The Carroll School is proposing a major expansion of its campus on Waltham Street to give the campus the capacity for five times the number of students it now serves.
The private school for students with dyslexia and other learning disabilities has an upper school serving grades 8 and 9 in Wayland, a middle school on Baker Bridge Road in Lincoln, and a lower school for grades 1–5 on Trapelo Road in Waltham.
The Wayland site now serves about 50 students but will be able to eventualy accommodate 250 students and 80 staff, according to documents filed with the Wayland Planning Department. The school’s total enrollment is 454 students in nine grades.
The Planning Board will hold a public hearing on the application on Wednesday, Oct. 15 at 8:10 p.m. Proposed site plans can be viewed at the Wayland Building Department.
The plan is not to operate the enlarged campus at its full 250-student capacity as soon as construction is completed. Instead, it will serve grades 7-9, with the added space giving flexibility for more enrollment or grade realignment as necessary, said Chris Renyi, assistant head of school for operations and strategy in Wayland.
“This is an early stage in long-term planning to look 10 to 15 years down the road [to see] where and how we can serve as many students as possible,” Renyi said, while also acknowledging that for middle school students, “we are at physical capacity at our locations right now.”
The school proposes to replace two of its smaller buildings (a 1,777-square-foot pool house and a 792-square-foot garage) with a two-story academic building on a footprint of approximately 27,056 square feet and 47,506 square feet in total. Due to the increase in traffic, a school zone with a 20mph speed limit would be created along a stretch of the road. The plan also calls for expanding parking to 118 spaces, new landscaping, stormwater infrastructure, and circulation upgrades.

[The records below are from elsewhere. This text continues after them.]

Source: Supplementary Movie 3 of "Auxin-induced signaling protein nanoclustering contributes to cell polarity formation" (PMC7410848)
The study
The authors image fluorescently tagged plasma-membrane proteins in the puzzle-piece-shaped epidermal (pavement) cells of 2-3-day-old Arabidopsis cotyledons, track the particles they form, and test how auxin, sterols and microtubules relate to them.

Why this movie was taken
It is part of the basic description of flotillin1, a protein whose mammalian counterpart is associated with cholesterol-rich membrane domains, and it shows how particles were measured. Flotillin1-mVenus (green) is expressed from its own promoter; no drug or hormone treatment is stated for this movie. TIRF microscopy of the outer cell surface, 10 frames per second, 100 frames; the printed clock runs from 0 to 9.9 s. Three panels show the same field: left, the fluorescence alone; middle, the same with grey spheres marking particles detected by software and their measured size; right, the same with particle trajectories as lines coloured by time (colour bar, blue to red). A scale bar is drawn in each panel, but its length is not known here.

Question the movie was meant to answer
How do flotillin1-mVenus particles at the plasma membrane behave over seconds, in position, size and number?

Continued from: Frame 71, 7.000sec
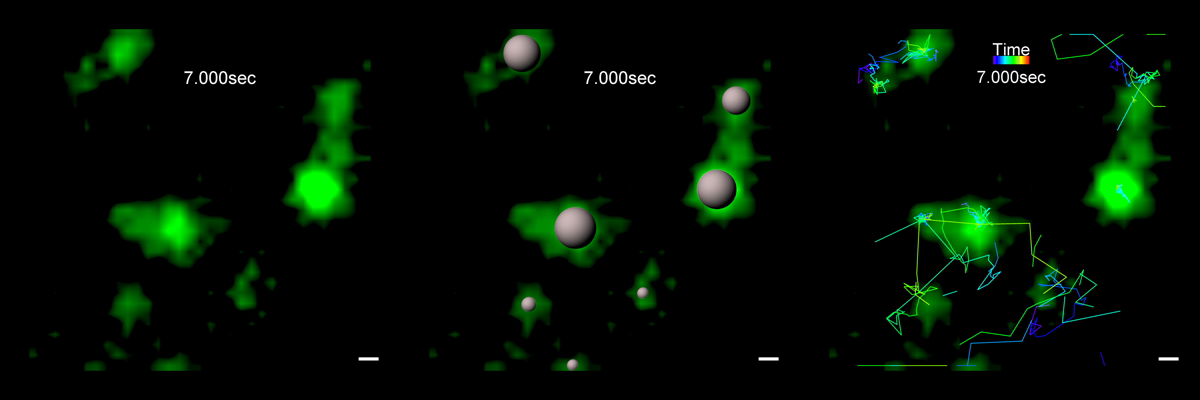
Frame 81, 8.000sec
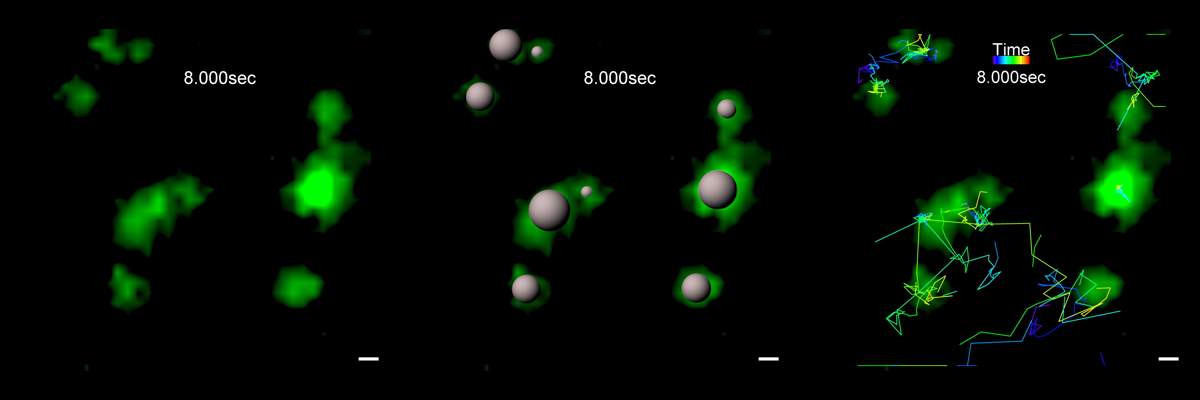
Flotillin1's central assembly loses its concentrated core and spreads, so the consolidation seen at 6.2 s was temporary. Its main peak brightens again at 7.2 s, then breaks into several weak peaks. By 8.0 s the assembly is an oblique band, detected as a large and a small particle, with most signal shifted toward the lower left. Loosely associated clusters rearranging would explain the change of shape better than one rigid scaffold. The loss of brightness is harder to interpret. The edge assembly stays anchored but its brightest area is less than two-thirds of that at 2 s, and signal has fallen in most parts of the field, so bleaching or a slow focus change probably contributes.

The lower-left cluster again touches this group at 7.2–7.3 s, falls below detection at 7.5 s and reappears separately at 7.6 s: another contact without lasting fusion. The particle below the edge assembly moves about three scale-bar lengths, mostly by 7.5 s, then wanders locally and becomes compact and brighter, perhaps after recapture.

The upper-left pair separates clearly, further weakening its suggested fusion. The upper-right cluster's link to the edge assembly breaks at 7.7 s and returns, so the two remain distinct.

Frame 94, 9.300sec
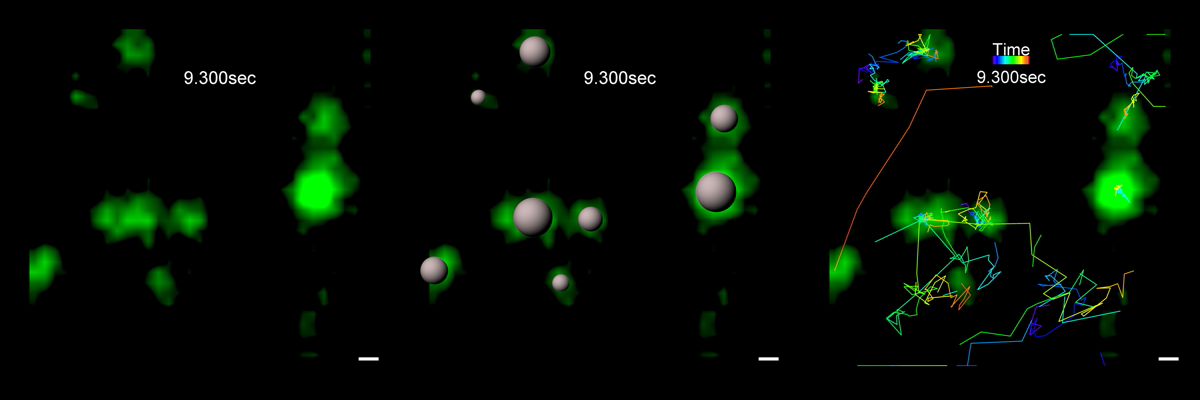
A flotillin1 particle makes the fastest and straightest journey yet, crossing much of the field while the membrane clusters it passes stay behind. It appears at 8.7 s between the upper-left pair and the upper-right cluster and hardly moves until 8.8 s. It brightens the upper-left pair at 8.9 s, abuts the central group at 9.1 s and reaches the far field edge by 9.3 s, about thirteen scale-bar lengths (3.2 µm) in half a second with no reversal. Signal is visible along the route, here and in the companion movie of the same patch, so swapped identities are less likely than for earlier long tracks. By this clock it travels about 6–7 µm/s, and the companion clock would halve that. Either exceeds the velocity peaks near 0.3 and 1.2 µm/s reported for flotillin1 in Arabidopsis [PMC9127874]. A vesicle or endosome carried just beneath the membrane, perhaps by actin–myosin or streaming cytoplasm, fits better than diffusion within it, but neither is labelled. The central group is about as bright afterwards, so no transfer is shown.

The central group realigns from oblique to roughly in line, and a narrow dim gap now divides its two members.

The particle below the anchored edge assembly moves up against it by 8.6 s and is gone by 8.9 s. It may have joined the assembly or left the TIRF layer; the assembly's brightness does not decide.

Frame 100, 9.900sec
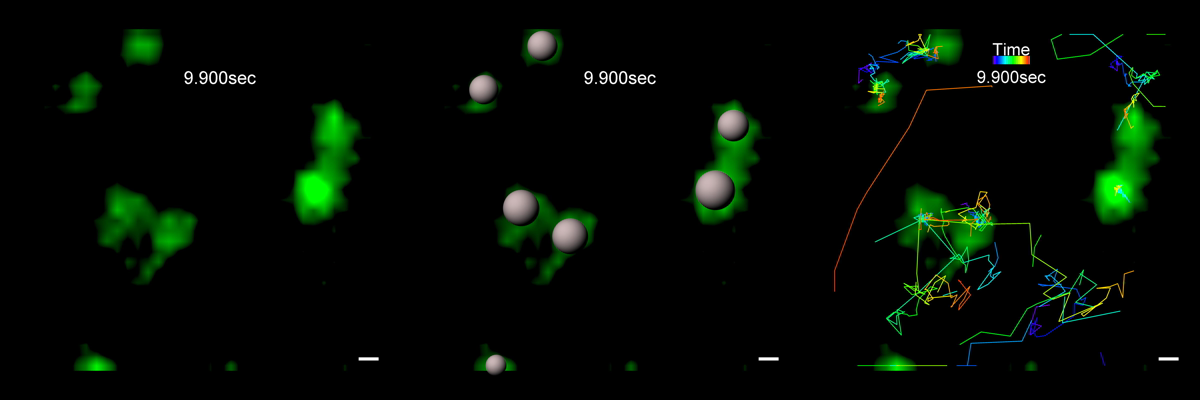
Flotillin1's central clusters reconnect without fusing. The dim gap closes at 9.4 s as the lower cluster extends into contact, and one dominant particle is detected at 9.4–9.5 s. From 9.6 s two central peaks return, and the lower cluster thins into an intermittent strand that leads to the right member by 9.9 s. This repeats the earlier pattern of loose contact and separation, though blurred overlap cannot be distinguished from exchange of protein.

The fast traveller is cut off by the field edge at 9.4 s and gone by 9.5 s. The companion movie, which includes the membrane beyond this edge, shows it continuing outward, so it left the field rather than stopping or fading here. A cluster at the lower edge brightens by 9.9 s, with no evidence that it is the same particle.

The edge assembly remains anchored, although its brightest area is now about a quarter of that at the start. Summed signal over the field has roughly halved, so bleaching or focus drift probably dims all clusters. Seven particles are detected, as at the start, yet clusters came and went throughout: similar number conceals turnover in detection, with local rearrangement around one stable assembly and occasional rapid travel.

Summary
Flotillin1 is known to oligomerise on the cytoplasmic face of the plasma membrane. Here it forms clusters of very different mobility within about 4 µm of a pavement cell's surface. An edge assembly, elongated at first and round by 2.5 s, stays in place for all 9.9 s, as if tethered, although no tether is visible. The central group keeps occupying nearly the same area while its peaks rearrange. Its core resolves into two by 2.4 s, the group chains with neighbours at 2.6 s, sheds a piece at 4.0–4.2 s, concentrates into one dominant cluster at 6.2 s, spreads by 8.0 s and returns to two members by 9.9 s. Most of its contacts come apart again, so lasting fusion was never shown. Smaller clusters wander, mostly along looping paths. A broad band sweeps in across the field edge at 3.5–3.7 s and has largely gone by 3.9 s. One particle crosses much of the field between 8.8 and 9.3 s and leaves it, probably a vesicle beneath the membrane. Signal falls in every region, by about half overall, so slow dimming probably includes bleaching or focus drift.

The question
The movie answers this partly. Position is clearest: the edge assembly's detected centre scatters by only about 30–40 nm, whereas the mobile lower cluster's mean squared displacement grows roughly linearly over 0–3 s, giving about 0.08 µm²/s by this clock. Other work on Arabidopsis flotillin1 likewise reports a slow population near 0.001–0.002 µm²/s and a fast one at 0.035–0.08 [PMC7084554, PMC9127874]. Detected number varies between six and eleven, averaging about eight, and is seven at both 0 and 9.9 s, but identities turn over between. Short appearances fit a reported surface dwell time near 1.1 s [PMC9127874], yet thresholding, focus and the field edge also end detections, so assembly and disassembly are not separated from these. Size is least secure: detected sizes swap abruptly when clusters overlap, and clusters about 0.5 µm across are near the diffraction limit. Identity swaps make several long tracks doubtful. The companion Supplementary Movie 2 shows the same events, with each frame here blending two of its frames, but its clock runs to 19.9 s, so all rates here carry a twofold uncertainty. One untreated field gives no population rates.

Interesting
Flotillin1 keeps returning to the same central sites (0, 2.6, 6.2, 9.9 s) although their brightness changes. These could be fixed docking sites with exchanging protein. I am moderately sure of the recurrence but not of exchange. Photobleaching one site would test exchange; plasmolysis, or imaging with wall and actin markers, would test the anchor.

Clusters touch and separate repeatedly (2.6–3.6, 7.2–7.6, 9.4–9.9 s). Something may prevent coalescence, or the clusters may only overlap optically. I am fairly sure of the contacts, but not that the membranes' domains meet. Super-resolution imaging and photoconversion of one cluster would show whether protein passes between them.

The fast traveller (8.8–9.3 s, about 3 µm) and the band that enters at 3.5–3.7 s suggest a mobile flotillin1 pool beneath the membrane. I am fairly sure that they move, but less sure that they are vesicles, from two events. Dual-colour imaging with endosomal and membrane-dye markers, with and without actin or myosin inhibition, would test this.

All three Carroll campuses are located in residential zones. Under the state’s Dover amendment, municipalities must allow educational or religious uses of the properties. As required, the proposed expansion conforms to local zoning regulations on building bulk and height of structures, yard size, lot area, setbacks, open space, and parking and building coverage. The only zoning waiver they’re requesting is so they may provide three bicycle racks rather than the required 12.
The Carroll School was founded in Newton in the 1960s and moved in 1971 to Baker Bridge Road in Lincoln. That property was formerly owned by the Storrow family, which gifted it to Massachusetts General Hospital for use as an extended care facility for convalescing patients, according to an account of the school’s history on its website. The Wayland site was purchased and approved in 2016 to accommodate athletic fields and some of its students.